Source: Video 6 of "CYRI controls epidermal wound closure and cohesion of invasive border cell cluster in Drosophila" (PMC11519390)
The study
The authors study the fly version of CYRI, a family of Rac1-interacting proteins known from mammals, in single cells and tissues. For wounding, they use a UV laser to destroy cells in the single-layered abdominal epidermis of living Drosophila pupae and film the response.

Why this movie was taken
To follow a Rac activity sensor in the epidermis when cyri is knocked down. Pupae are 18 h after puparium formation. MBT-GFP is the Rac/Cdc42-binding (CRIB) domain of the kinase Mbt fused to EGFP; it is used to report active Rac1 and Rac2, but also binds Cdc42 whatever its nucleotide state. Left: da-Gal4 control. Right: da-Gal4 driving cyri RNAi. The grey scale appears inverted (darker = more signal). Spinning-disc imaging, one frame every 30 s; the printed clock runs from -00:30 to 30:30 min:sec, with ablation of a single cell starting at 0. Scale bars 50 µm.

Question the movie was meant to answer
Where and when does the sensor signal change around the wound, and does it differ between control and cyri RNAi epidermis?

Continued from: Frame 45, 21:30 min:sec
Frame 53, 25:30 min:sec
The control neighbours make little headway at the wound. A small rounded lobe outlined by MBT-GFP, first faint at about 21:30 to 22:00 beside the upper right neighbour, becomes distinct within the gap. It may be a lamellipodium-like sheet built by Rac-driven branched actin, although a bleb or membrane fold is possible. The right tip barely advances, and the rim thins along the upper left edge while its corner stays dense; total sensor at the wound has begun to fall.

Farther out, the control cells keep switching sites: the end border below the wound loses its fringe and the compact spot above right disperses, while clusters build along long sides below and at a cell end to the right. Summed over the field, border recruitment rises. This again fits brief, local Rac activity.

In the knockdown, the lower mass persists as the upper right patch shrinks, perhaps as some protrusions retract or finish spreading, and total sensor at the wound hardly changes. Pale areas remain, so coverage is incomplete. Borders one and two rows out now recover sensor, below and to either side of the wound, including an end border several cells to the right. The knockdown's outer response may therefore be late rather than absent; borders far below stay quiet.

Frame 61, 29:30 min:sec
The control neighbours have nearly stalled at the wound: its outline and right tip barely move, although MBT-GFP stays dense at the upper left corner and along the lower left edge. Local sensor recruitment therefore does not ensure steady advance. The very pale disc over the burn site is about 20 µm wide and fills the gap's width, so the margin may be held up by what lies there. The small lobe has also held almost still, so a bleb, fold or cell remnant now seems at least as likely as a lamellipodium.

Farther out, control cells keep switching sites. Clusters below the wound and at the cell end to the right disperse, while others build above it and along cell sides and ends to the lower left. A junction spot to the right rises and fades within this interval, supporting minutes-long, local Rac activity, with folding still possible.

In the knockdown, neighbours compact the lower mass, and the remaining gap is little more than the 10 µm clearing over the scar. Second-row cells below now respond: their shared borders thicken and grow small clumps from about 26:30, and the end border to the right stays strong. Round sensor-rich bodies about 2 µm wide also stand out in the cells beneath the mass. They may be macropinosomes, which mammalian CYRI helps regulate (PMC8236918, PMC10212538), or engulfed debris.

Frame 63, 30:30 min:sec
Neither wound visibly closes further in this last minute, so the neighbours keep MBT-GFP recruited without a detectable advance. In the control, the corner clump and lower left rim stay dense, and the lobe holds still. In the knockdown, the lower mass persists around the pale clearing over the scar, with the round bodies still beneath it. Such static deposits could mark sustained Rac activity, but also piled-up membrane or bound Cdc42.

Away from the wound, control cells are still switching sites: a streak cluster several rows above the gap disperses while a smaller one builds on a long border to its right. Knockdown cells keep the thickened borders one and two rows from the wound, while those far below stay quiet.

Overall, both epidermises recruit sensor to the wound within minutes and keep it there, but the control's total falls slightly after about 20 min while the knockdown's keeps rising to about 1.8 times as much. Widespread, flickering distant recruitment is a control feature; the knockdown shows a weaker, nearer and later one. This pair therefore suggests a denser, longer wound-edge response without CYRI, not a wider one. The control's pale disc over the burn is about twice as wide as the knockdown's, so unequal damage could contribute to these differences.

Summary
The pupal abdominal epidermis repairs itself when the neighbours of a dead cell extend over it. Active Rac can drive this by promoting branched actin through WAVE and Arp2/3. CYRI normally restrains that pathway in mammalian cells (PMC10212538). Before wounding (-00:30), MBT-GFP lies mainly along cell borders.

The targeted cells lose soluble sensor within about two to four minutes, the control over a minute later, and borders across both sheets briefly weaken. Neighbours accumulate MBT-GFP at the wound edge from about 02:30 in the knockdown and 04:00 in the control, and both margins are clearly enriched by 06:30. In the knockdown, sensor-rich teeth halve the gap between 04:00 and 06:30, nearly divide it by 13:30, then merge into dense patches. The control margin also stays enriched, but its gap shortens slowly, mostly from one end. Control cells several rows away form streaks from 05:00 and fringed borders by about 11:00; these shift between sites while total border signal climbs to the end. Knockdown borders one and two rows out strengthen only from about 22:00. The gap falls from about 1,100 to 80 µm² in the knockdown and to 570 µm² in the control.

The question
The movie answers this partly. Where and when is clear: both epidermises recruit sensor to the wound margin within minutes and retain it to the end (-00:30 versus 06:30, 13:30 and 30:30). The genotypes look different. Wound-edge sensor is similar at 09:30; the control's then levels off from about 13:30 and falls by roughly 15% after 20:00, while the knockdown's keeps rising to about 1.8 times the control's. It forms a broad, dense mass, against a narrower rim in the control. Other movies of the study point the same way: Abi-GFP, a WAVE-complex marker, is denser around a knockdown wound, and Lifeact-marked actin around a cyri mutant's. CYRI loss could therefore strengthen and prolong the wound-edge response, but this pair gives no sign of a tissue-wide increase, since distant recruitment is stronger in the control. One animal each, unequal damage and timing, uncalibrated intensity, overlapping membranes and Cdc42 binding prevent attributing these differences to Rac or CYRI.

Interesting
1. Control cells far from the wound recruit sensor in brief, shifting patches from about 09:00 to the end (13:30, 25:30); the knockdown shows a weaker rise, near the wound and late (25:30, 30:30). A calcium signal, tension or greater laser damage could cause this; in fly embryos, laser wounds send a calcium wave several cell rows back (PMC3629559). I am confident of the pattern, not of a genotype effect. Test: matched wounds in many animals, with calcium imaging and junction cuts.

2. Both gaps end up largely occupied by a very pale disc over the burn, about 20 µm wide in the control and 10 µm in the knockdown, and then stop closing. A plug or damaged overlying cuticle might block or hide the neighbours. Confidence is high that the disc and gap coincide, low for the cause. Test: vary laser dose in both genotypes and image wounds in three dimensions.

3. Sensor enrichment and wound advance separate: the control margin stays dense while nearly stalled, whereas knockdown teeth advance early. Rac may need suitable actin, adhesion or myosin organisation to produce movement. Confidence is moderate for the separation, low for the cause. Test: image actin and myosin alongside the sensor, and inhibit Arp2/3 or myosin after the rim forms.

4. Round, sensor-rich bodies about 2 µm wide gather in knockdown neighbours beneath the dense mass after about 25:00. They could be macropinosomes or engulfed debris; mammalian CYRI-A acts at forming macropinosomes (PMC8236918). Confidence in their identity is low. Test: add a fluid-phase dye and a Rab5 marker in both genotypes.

- WORK INSTRUCTION -
Everything in the listing should be written out again exactly.

- EXERCISE OUTPUT -
Source: Video 6 of "CYRI controls epidermal wound closure and cohesion of invasive border cell cluster in Drosophila" (PMC11519390)
The study
The authors study the fly version of CYRI, a family of Rac1-interacting proteins known from mammals, in single cells and tissues. For wounding, they use a UV laser to destroy cells in the single-layered abdominal epidermis of living Drosophila pupae and film the response.

Why this movie was taken
To follow a Rac activity sensor in the epidermis when cyri is knocked down. Pupae are 18 h after puparium formation. MBT-GFP is the Rac/Cdc42-binding (CRIB) domain of the kinase Mbt fused to EGFP; it is used to report active Rac1 and Rac2, but also binds Cdc42 whatever its nucleotide state. Left: da-Gal4 control. Right: da-Gal4 driving cyri RNAi. The grey scale appears inverted (darker = more signal). Spinning-disc imaging, one frame every 30 s; the printed clock runs from -00:30 to 30:30 min:sec, with ablation of a single cell starting at 0. Scale bars 50 µm.

Question the movie was meant to answer
Where and when does the sensor signal change around the wound, and does it differ between control and cyri RNAi epidermis?

Continued from: Frame 45, 21:30 min:sec
Frame 53, 25:30 min:sec
The control neighbours make little headway at the wound. A small rounded lobe outlined by MBT-GFP, first faint at about 21:30 to 22:00 beside the upper right neighbour, becomes distinct within the gap. It may be a lamellipodium-like sheet built by Rac-driven branched actin, although a bleb or membrane fold is possible. The right tip barely advances, and the rim thins along the upper left edge while its corner stays dense; total sensor at the wound has begun to fall.

Farther out, the control cells keep switching sites: the end border below the wound loses its fringe and the compact spot above right disperses, while clusters build along long sides below and at a cell end to the right. Summed over the field, border recruitment rises. This again fits brief, local Rac activity.

In the knockdown, the lower mass persists as the upper right patch shrinks, perhaps as some protrusions retract or finish spreading, and total sensor at the wound hardly changes. Pale areas remain, so coverage is incomplete. Borders one and two rows out now recover sensor, below and to either side of the wound, including an end border several cells to the right. The knockdown's outer response may therefore be late rather than absent; borders far below stay quiet.

Frame 61, 29:30 min:sec
The control neighbours have nearly stalled at the wound: its outline and right tip barely move, although MBT-GFP stays dense at the upper left corner and along the lower left edge. Local sensor recruitment therefore does not ensure steady advance. The very pale disc over the burn site is about 20 µm wide and fills the gap's width, so the margin may be held up by what lies there. The small lobe has also held almost still, so a bleb, fold or cell remnant now seems at least as likely as a lamellipodium.

Farther out, control cells keep switching sites. Clusters below the wound and at the cell end to the right disperse, while others build above it and along cell sides and ends to the lower left. A junction spot to the right rises and fades within this interval, supporting minutes-long, local Rac activity, with folding still possible.

In the knockdown, neighbours compact the lower mass, and the remaining gap is little more than the 10 µm clearing over the scar. Second-row cells below now respond: their shared borders thicken and grow small clumps from about 26:30, and the end border to the right stays strong. Round sensor-rich bodies about 2 µm wide also stand out in the cells beneath the mass. They may be macropinosomes, which mammalian CYRI helps regulate (PMC8236918, PMC10212538), or engulfed debris.

Frame 63, 30:30 min:sec
Neither wound visibly closes further in this last minute, so the neighbours keep MBT-GFP recruited without a detectable advance. In the control, the corner clump and lower left rim stay dense, and the lobe holds still. In the knockdown, the lower mass persists around the pale clearing over the scar, with the round bodies still beneath it. Such static deposits could mark sustained Rac activity, but also piled-up membrane or bound Cdc42.

Away from the wound, control cells are still switching sites: a streak cluster several rows above the gap disperses while a smaller one builds on a long border to its right. Knockdown cells keep the thickened borders one and two rows from the wound, while those far below stay quiet.

Overall, both epidermises recruit sensor to the wound within minutes and keep it there, but the control's total falls slightly after about 20 min while the knockdown's keeps rising to about 1.8 times as much. Widespread, flickering distant recruitment is a control feature; the knockdown shows a weaker, nearer and later one. This pair therefore suggests a denser, longer wound-edge response without CYRI, not a wider one. The control's pale disc over the burn is about twice as wide as the knockdown's, so unequal damage could contribute to these differences.

Summary
The pupal abdominal epidermis repairs itself when the neighbours of a dead cell extend over it. Active Rac can drive this by promoting branched actin through WAVE and Arp2/3. CYRI normally restrains that pathway in mammalian cells (PMC10212538). Before wounding (-00:30), MBT-GFP lies mainly along cell borders.

The targeted cells lose soluble sensor within about two to four minutes, the control over a minute later, and borders across both sheets briefly weaken. Neighbours accumulate MBT-GFP at the wound edge from about 02:30 in the knockdown and 04:00 in the control, and both margins are clearly enriched by 06:30. In the knockdown, sensor-rich teeth halve the gap between 04:00 and 06:30, nearly divide it by 13:30, then merge into dense patches. The control margin also stays enriched, but its gap shortens slowly, mostly from one end. Control cells several rows away form streaks from 05:00 and fringed borders by about 11:00; these shift between sites while total border signal climbs to the end. Knockdown borders one and two rows out strengthen only from about 22:00. The gap falls from about 1,100 to 80 µm² in the knockdown and to 570 µm² in the control.

The question
The movie answers this partly. Where and when is clear: both epidermises recruit sensor to the wound margin within minutes and retain it to the end (-00:30 versus 06:30, 13:30 and 30:30). The genotypes look different. Wound-edge sensor is similar at 09:30; the control's then levels off from about 13:30 and falls by roughly 15% after 20:00, while the knockdown's keeps rising to about 1.8 times the control's. It forms a broad, dense mass, against a narrower rim in the control. Other movies of the study point the same way: Abi-GFP, a WAVE-complex marker, is denser around a knockdown wound, and Lifeact-marked actin around a cyri mutant's. CYRI loss could therefore strengthen and prolong the wound-edge response, but this pair gives no sign of a tissue-wide increase, since distant recruitment is stronger in the control. One animal each, unequal damage and timing, uncalibrated intensity, overlapping membranes and Cdc42 binding prevent attributing these differences to Rac or CYRI.

Interesting
1. Control cells far from the wound recruit sensor in brief, shifting patches from about 09:00 to the end (13:30, 25:30); the knockdown shows a weaker rise, near the wound and late (25:30, 30:30). A calcium signal, tension or greater laser damage could cause this; in fly embryos, laser wounds send a calcium wave several cell rows back (PMC3629559). I am confident of the pattern, not of a genotype effect. Test: matched wounds in many animals, with calcium imaging and junction cuts.

2. Both gaps end up largely occupied by a very pale disc over the burn, about 20 µm wide in the control and 10 µm in the knockdown, and then stop closing. A plug or damaged overlying cuticle might block or hide the neighbours. Confidence is high that the disc and gap coincide, low for the cause. Test: vary laser dose in both genotypes and image wounds in three dimensions.

3. Sensor enrichment and wound advance separate: the control margin stays dense while nearly stalled, whereas knockdown teeth advance early. Rac may need suitable actin, adhesion or myosin organisation to produce movement. Confidence is moderate for the separation, low for the cause. Test: image actin and myosin alongside the sensor, and inhibit Arp2/3 or myosin after the rim forms.

4. Round, sensor-rich bodies about 2 µm wide gather in knockdown neighbours beneath the dense mass after about 25:00. They could be macropinosomes or engulfed debris; mammalian CYRI-A acts at forming macropinosomes (PMC8236918). Confidence in their identity is low. Test: add a fluid-phase dye and a Rab5 marker in both genotypes.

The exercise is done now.